**Problem details**:
Within the entries that follow, show each line where the word "GRAPHIC" occurs.

(Beginning of Excerpted records)

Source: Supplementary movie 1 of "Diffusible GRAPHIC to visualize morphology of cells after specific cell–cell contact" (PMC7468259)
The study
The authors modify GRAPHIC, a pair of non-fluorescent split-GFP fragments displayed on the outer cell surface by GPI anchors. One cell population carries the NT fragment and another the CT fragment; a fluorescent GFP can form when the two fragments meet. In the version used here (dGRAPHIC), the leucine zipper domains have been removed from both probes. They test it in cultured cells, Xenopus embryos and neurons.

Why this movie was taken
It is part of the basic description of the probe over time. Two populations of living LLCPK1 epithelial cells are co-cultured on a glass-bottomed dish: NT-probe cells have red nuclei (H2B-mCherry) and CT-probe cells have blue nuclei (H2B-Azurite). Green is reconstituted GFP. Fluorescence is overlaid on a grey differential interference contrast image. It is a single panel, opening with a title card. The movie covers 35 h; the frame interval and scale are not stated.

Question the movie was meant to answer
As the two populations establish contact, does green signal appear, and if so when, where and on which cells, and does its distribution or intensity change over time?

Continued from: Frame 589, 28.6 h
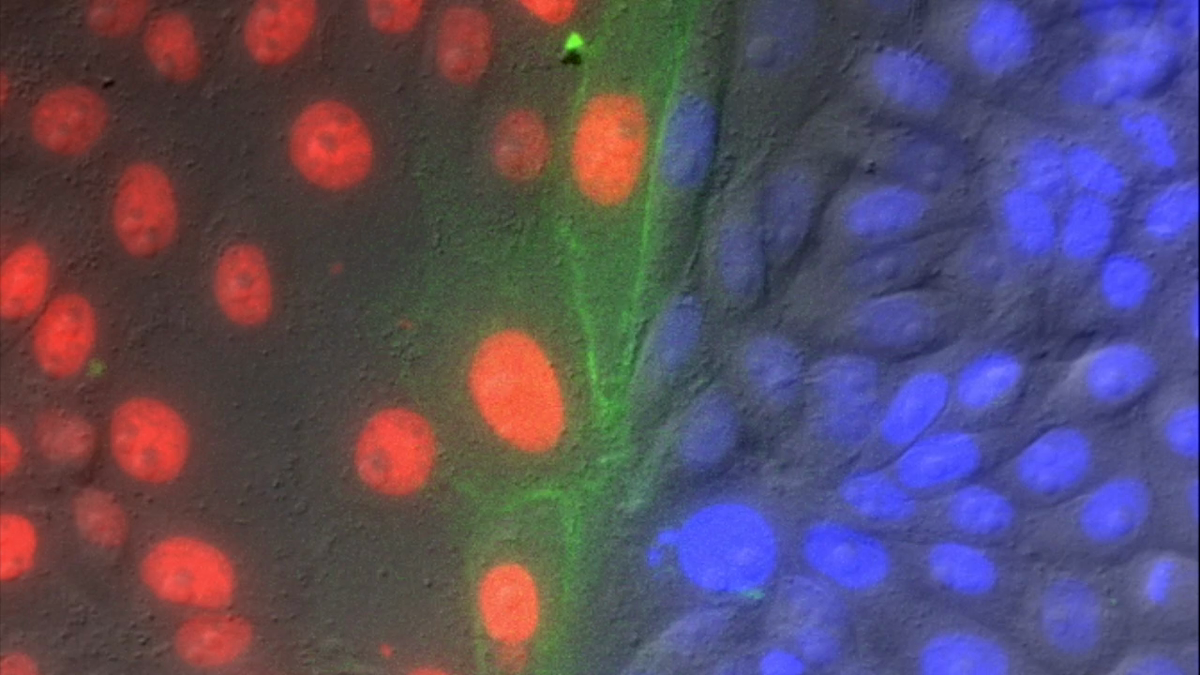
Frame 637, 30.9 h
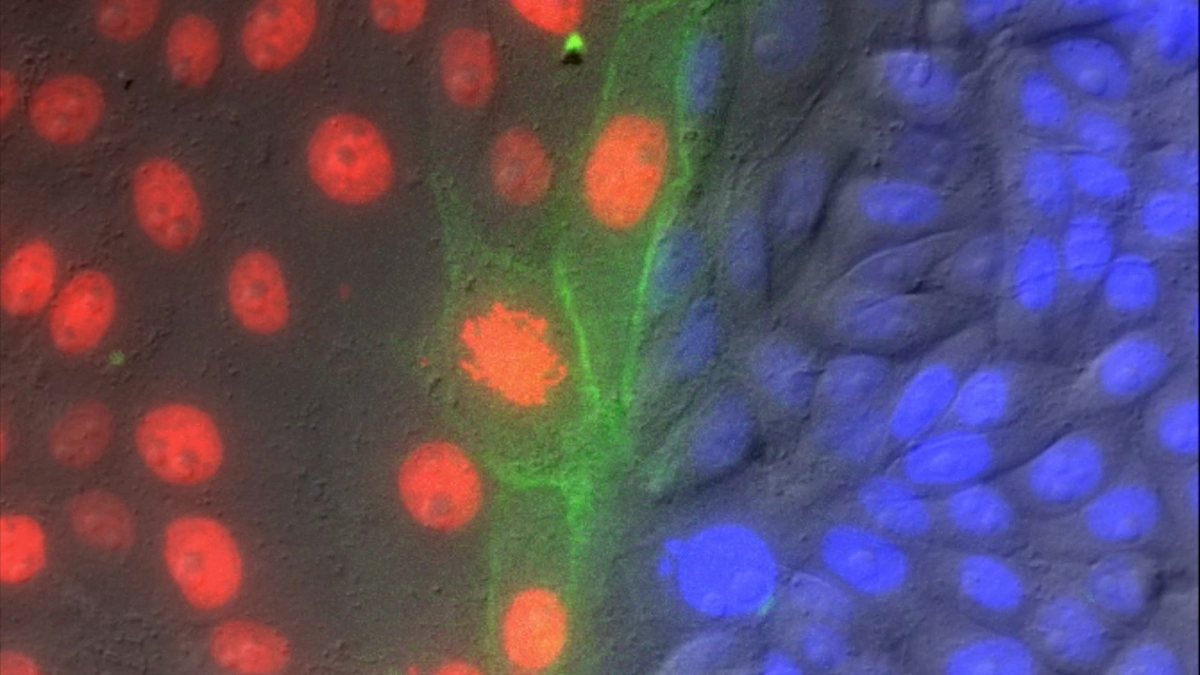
The GFP on NT cells holds nearly steady until about 30.3 h, then brightens as two divisions beside the interface show how it behaves on moving membranes. The large front NT cell enters mitosis between 30.5 and 30.9 h: its smooth nucleus gives way to a ragged mass of condensed chromosomes, as in prometaphase. At the same time, GFP haze ends more sharply at what appears to be its rear edge, with a traceable line beyond its upper side. Signal has therefore probably crossed the whole cell, as lateral diffusion predicts. Mitotic rounding would steepen the sides and stack more membrane in view, so the crisper outline and the step in brightness need not mean new GFP.

A CT cell touching the foremost NT cell forms a metaphase plate by 29.8 h and has two daughters by 30.5 h, separating along the boundary. The GFP line bends around the rounded cell, then briefly bulges between the daughters, probably because NT membrane follows the changing shape, though signal in the CT furrow is possible. Neither daughter shows a full outline, so the NT bias persists. The pale strip beside another CT nucleus also remains, and by 30.9 h stands out as a small patch apart from the NT border.

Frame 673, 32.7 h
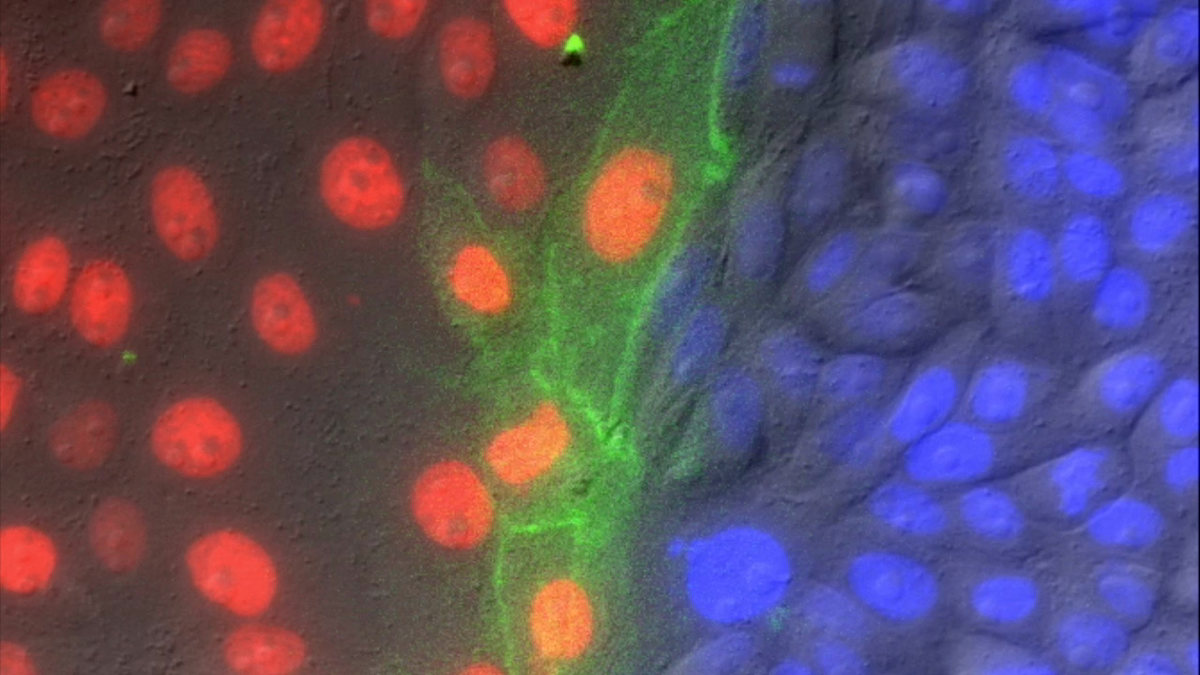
The dividing front NT cell passes its reconstituted GFP to both daughters. Its chromosomes align by 31.5 h, have separated by 32.1 h, and form two compact nuclei by 32.7 h. At 32.1 h, GFP lines the cleft between the daughters, where the furrow draws in surface membrane. By 32.7 h haze traces the tapered rear daughter, which appears set back from the CT front. Inherited membrane explains this without fresh NT-CT contact there, so division adds to diffusion in carrying signal away from the interface. The bright border with the foremost NT cell weakens and breaks up as the daughters flatten, supporting an edge-on contribution to its brightness.

The foremost NT cell brightens, and its upper margin pushes further toward the CT side. A CT cell behind the front also divides, with no visible GFP. The faint patch beside a CT nucleus near the interface persists and keeps its place next to that nucleus as it shifts. This favours GFP on the CT cell's own membrane, by transfer or persistent NT-CT complexes, though an NT lamella beneath it is not excluded, so the NT bias may not be absolute.

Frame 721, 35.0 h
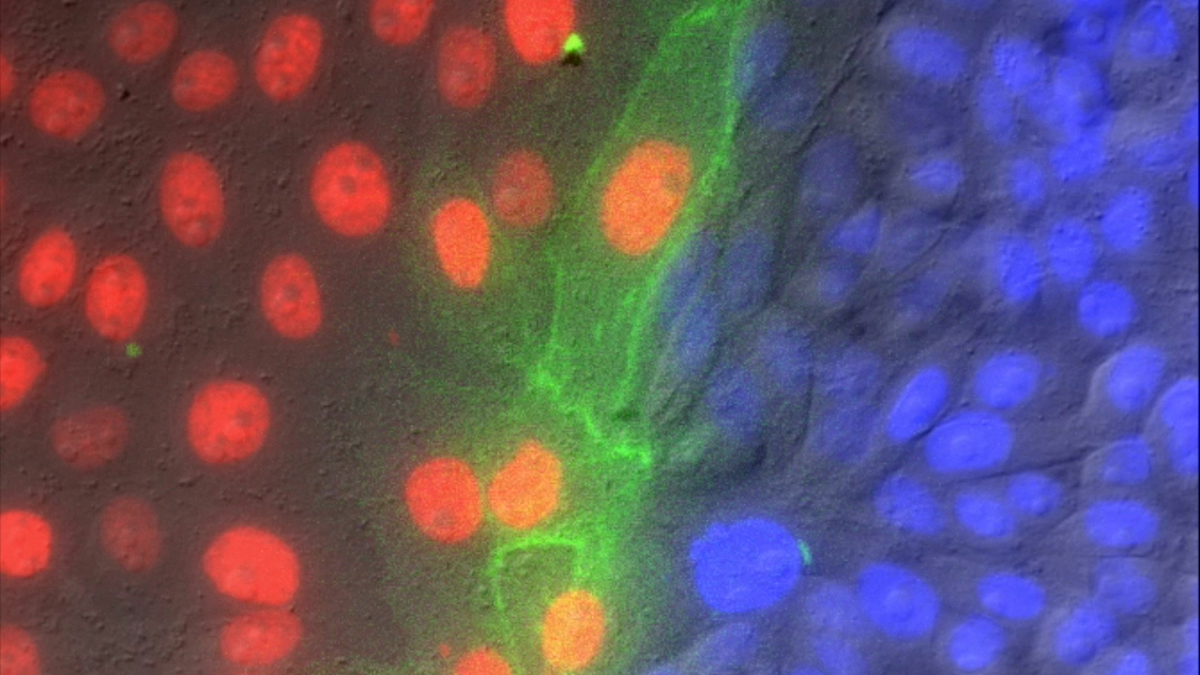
NT cells end the movie with reconstituted GFP spread over several front cells and still reaching rearward. Both daughters of the front NT cell keep their inherited signal: their nuclei enlarge and the rear daughter spreads, so its tapered GFP outline softens into broad haze by 35.0 h. Haze also strengthens around the NT nucleus beside the other daughter. The foremost cell's upper CT-facing line softens while its surface stays bright, whereas the lowest NT cell's border becomes a more continuous arch. This fits complexes spreading through NT membrane as cells flatten, although focus could contribute to the haze.

A CT cell well behind the front separates its chromosomes by 33.4 h and forms two daughter nuclei without visible GFP. The perinuclear glimmer stays compact, and the faint CT patch persists unresolved. Overall, GFP appeared hours after contact and then accumulated mainly on NT cells. The reason for that bias, and whether the CT anchor pulls free, remain untested here.

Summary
Two LLCPK1 sheets display complementary split-GFP halves on GPI anchors, so GFP should form only where NT and CT membranes meet. The label clock counts the title card, so imaging starts at 11.7 h; if the stated 35 h are imaging time, real intervals are about one and a half times those on the labels. At 11.7 h a bare strip separates the sheets, and like-cell contacts are dark. Both sheets migrate while dividing, nearly close the gap by 14.6 h, and abut along much of it by 16.9 h. A weak trace of GFP becomes discernible at the boundary around 20 h. By 22.8 h GFP is convincing and already extends over a front NT cell. It then brightens and reaches further NT cells, with signal along NT-NT borders and haze fading rearward (28.6 h), pauses until about 30.3 h, and rises again. A front NT cell divides between about 30.5 and 32.7 h, and both daughters keep GFP. By 35.0 h several NT cells are lit, while neighbouring CT cells lack comparable outlines apart from a faint patch beside one CT nucleus. Continued assembly at the interface, with lateral diffusion in the NT membrane after the CT anchor pulls free, probably explains this, but neither diffusion nor anchor release is measured.

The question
Yes: GFP appears after the populations meet. The 16.9 h frame, about 8 h into imaging, shows apposition without membrane GFP. The first trace follows roughly four to five real hours later, about 12 to 13 h into imaging, and convincing signal at the junction and over a front NT cell seven to nine hours after apposition (21.6 to 22.8 h labels). The 28.6 and 35.0 h frames show it strengthening and spreading, mainly on NT cells at and behind the interface. The movie answers clearly for appearance, intensification and loss of confinement to the contact line. It answers only partly for the exact delay, because DIC cannot date close membrane contact and the image interval is inferred, and for which membrane carries GFP, because overlying CT lamellae and the CT-side patch remain unresolved.

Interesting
First, GFP accumulates mostly on NT cells. The CT half may detach more readily, or NT cells may clear complexes more slowly. The bias is clear here, its cause unknown. It is not absolute: a patch beside a CT nucleus appears by about 26 h, after NT cells light up, and later stays with that nucleus. Swapping anchors, matching probe expression and labelling each half separately would test this.

Second, the contact line moves toward the CT side after contact, most visibly for the foremost NT cell between 22.8 and 35.0 h, and nearby CT nuclei become crowded. NT cells may push or spread more strongly. The shift is fairly certain, but a difference between the lines is a guess. Probe-free controls, swapped nuclear labels and traction measurements would help.

Third, haze reaches NT cells set back from the front, including around a second-row nucleus at 35.0 h. Inherited membrane explains one daughter; elsewhere, hidden lamellae could touch CT cells, or GFP could pass between NT cells. Confidence in transfer is low. Confocal imaging with mosaic membrane labels, plus photobleaching, would distinguish these routes.

(End of Excerpted records)

**Response below**:
Source: Supplementary movie 1 of "Diffusible GRAPHIC to visualize morphology of cells after specific cell–cell contact" (PMC7468259)
The authors modify GRAPHIC, a pair of non-fluorescent split-GFP fragments displayed on the outer cell surface by GPI anchors. One cell population carries the NT fragment and another the CT fragment; a fluorescent GFP can form when the two fragments meet. In the version used here (dGRAPHIC), the leucine zipper domains have been removed from both probes. They test it in cultured cells, Xenopus embryos and neurons.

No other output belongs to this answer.